Buchkritik: Lucy Fricke liest im Literaturhaus
Ist es desillusionierend, einen Roman darüber zu lesen, wie desillusionierend die Diplomatie („Die mit den freundlichen Lügen“) für jene sein kann, die mal an sie geglaubt haben? Zumal in Zeiten wie diesen? Durchaus. Aber es so fein und klug, so kurzweilig und gegenwärtig, so greifbar und nachdenklich aufgeschrieben zu bekommen, bereitet halt trotzdem ein großes Lektürevergnügen.
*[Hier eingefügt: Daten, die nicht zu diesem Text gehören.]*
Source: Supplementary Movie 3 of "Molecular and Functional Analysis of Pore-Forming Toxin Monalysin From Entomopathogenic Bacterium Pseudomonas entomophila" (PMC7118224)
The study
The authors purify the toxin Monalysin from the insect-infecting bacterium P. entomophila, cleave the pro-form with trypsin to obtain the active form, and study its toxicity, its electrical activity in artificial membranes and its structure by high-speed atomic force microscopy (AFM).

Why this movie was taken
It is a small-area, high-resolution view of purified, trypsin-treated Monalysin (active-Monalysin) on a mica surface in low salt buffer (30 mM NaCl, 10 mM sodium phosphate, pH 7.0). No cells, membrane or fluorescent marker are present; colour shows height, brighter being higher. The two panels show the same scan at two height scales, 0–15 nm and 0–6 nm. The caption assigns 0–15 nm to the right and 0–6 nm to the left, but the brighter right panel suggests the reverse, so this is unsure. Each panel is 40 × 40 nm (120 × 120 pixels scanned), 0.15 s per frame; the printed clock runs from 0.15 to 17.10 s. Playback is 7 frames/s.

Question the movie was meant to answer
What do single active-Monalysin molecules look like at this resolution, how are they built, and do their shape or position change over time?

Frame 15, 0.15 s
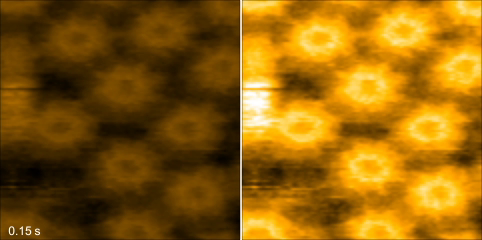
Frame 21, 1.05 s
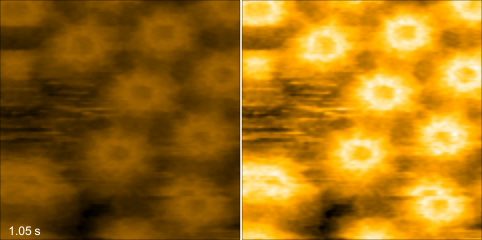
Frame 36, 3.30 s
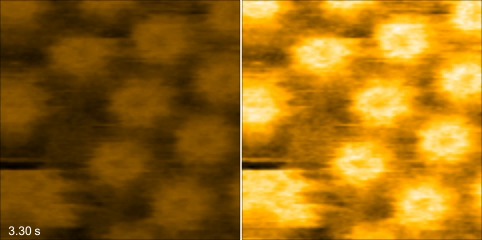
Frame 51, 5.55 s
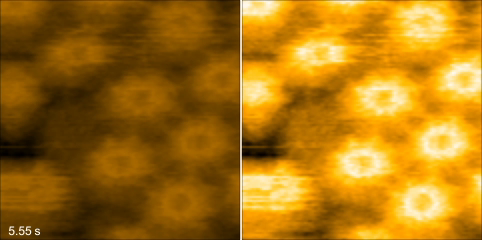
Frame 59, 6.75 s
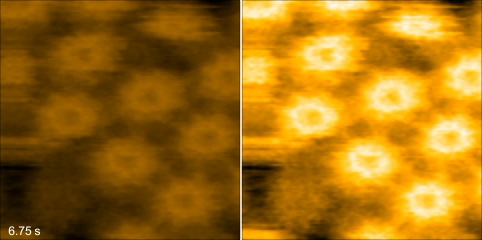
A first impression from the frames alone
Rim beading favours eightfold rather than the expected ninefold symmetry. Seen: rims look beaded and outer margins look spiky or gear-like in the sharper frames (for example 60, 69 and 124). The pooled analysis in my summary found eightfold repetition stronger than sevenfold or ninefold, with a fairly constant orientation between frames. Established: the double disk was described as two nine-subunit rings. Inference: cleaved rings might include eight-subunit assemblies, or one subunit might be lost or hidden. A strong alternative is the square scan grid and its interpolation, which favour fourfold and eightfold harmonics fixed to the image axes. Constant orientation cannot by itself tell slow ring rotation from such an artefact.

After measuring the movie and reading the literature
Toxin rings really have eight parts
The ring-shaped toxin molecules in this movie show eight repeated parts and not nine, and the paper that published the movie already says so.

Monalysin is an insect-gut toxin that forms rings. The crystal form of the recombinant precursor was described as two stacked nine-subunit discs, so an eightfold rim looked surprising to the first reader, who also feared a scan-grid artefact.

The eightfold rim is real. I tracked rings in frames 15-128 and averaged each in its own position. In the bright crest, eightfold repetition is the strongest of harmonics seven to twelve in 9 of 9 tracks and beats phase randomisation in 8 of 9; the best-held ring shows eight spikes in its plain average. Tracks include restarts, so they are fewer than nine molecules. Some measurements are weaker: the shortest track fails, lower harmonics (three or five) exceed eight in the crest of a few tracks, and in single frames eight does not always beat seven.

The reader's refutation tests were run. Rings in the same frames point in different directions, by up to about 17 degrees of a 45-degree period, so the pattern is tied neither to the scan axes nor to a shared tip shape. Rings are stretched along the fast-scan direction, but a stretch mixes nine with seven and eleven. Simulated nine-subunit rings, whole or missing one subunit, never peaked at eight. A separate pro-form recording with finer pixels is eightfold in 12 of 13 tracks. The single molecule in lipid is ambiguous to my analysis, although the paper numbers eight there, and the salt-buffer movie does not resolve rims.

Octamers are therefore the best explanation for the rings counted. That one bump is one subunit is inferred, supported by the authors' mass peak near an 8-mer. A rotated scan, another tip or electron microscopy could not be tried here.

This is the paper's own headline result. Abstract and results state an octamer, contrast it with the crystal nonamer, and Fig. 4K numbers eight subunits. A later modelling paper repeats the difference. What is added is only a quantitative check.

Two leads were not found in the passages searched. Three tracks turn by 13-21 degrees while two hold still. The eightfold pattern also has a handed offset between radii, significant in 7 of 9 active tracks and of opposite sign in 12 of 13 pro-form tracks; unhanded simulated rings do not give it, but the full profiles differ in more than sign. Rings lying one face up would explain it; tip, depth and mirrored export remain untested.

Score low: confirmed, correctly read, already published with the movie.

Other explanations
1. Grid or interpolation artefact. For: the grid could favour four- and eightfold harmonics. Against: phases differ in the same frame; 12 of 13 tracks agree at another pixel size; simulated smooth rings show no consistent k=8. About 0.02.
2. Nonamer distorted by the scan. For: stretch of about 1.2-1.4x is real. Against: stretch mixes 9 with 7 and 11, not 8; 0 simulated 9-fold rings peaked at 8. About 0.02.
3. Nonamer with one subunit lost. For: some low harmonics are present in real rings. Against: simulated 9-minus-1 rings peak at 7 or 9, never 8, with k=3-4 far above k=8. About 0.02.
4. Tip shape copied onto every ring. For: one shared tip. Against: phases differ between rings. About 0.01.
5. Neighbour contacts. For: in the uncorrected outer band k=6 exceeds k=8 in tracks 3, 6 and 8. Against: in the crest, far from neighbours 11.4 nm away, k=8 exceeds k=6 in 9 of 9, barely in track 5. About 0.01.
6. A minority of other stoichiometries. For: track 8 has k=9 highest of k=7-12 in the uncorrected outer band. Against: it is the shortest and weakest track. Not excluded.

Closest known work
PMC7118224 (source, opened in passages): same movie, same claim of eight; it numbers bumps on an average, while here the count is measured and tested. Nothing biological is left as new in the count.
PMC10717842 (opened in passages): models Monalysin placement on mica; states the experiment saw an octamer while its model, from 4MJT, is a nonamer; predicts two stable placements with one favoured.
Leone et al. 2015 (double nonamer of recombinant pro-form): not found openly licensed; known only through the source.
PMC9724662 (not opened, search only): homo-octameric pores of another toxin.
PMC3182943 (not opened, search only): first Monalysin report.

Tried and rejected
- Grid, stretch, tip and neighbour artefacts: rejected by ring-specific phases, stretch correction and simulations.
- Nonamer missing one subunit: simulated and rejected.
- Strict constant orientation: rejected for tracks 0, 1 and 6.
- Movie 9 as support for eight in the membrane: not adopted, harmonics mixed.
- Movie 2 as a control: unresolved.
- Twist as a plain reversal between movies: weakened by the full profiles.
- A guessed PMC id for Leone et al. opened an unrelated paper and was discarded.
- Supplement images: could not be opened.

Am Dienstag liest Lucy Fricke bei den Hamburger Frühjahrslesetagen „High Voltage“ im Literaturhaus aus „Die Diplomatin“ (12.4., 19.30 Uhr – es gibt auch Streamingtickets) und erzählt davon, wie ihr während ihrer Recherchen der Einblick in Botschaften und Konsulate bereitwillig gewährt wurde.
Sawatzki schreibt ihr persönlichstes Werk
Andrea Sawatzki (sehr rote Haare, sehr breites Lachen) gewährt ebenfalls Einblicke – in ihre eigene Vergangenheit. Sawatzki ist schon lange nicht mehr „nur“ erfolgreiche Schauspielerin. Wie unter anderem Joachim Meyerhoff, Edgar Selge, Matthias Brandt und ihr eigener Ehemann Christian Berkel schreibt auch Sawatzki Romane – und zwar solche, die auch gelesen werden. Schon ihr Debüt „Ein allzu braves Mädchen“ wurde ein „Spiegel“-Bestseller.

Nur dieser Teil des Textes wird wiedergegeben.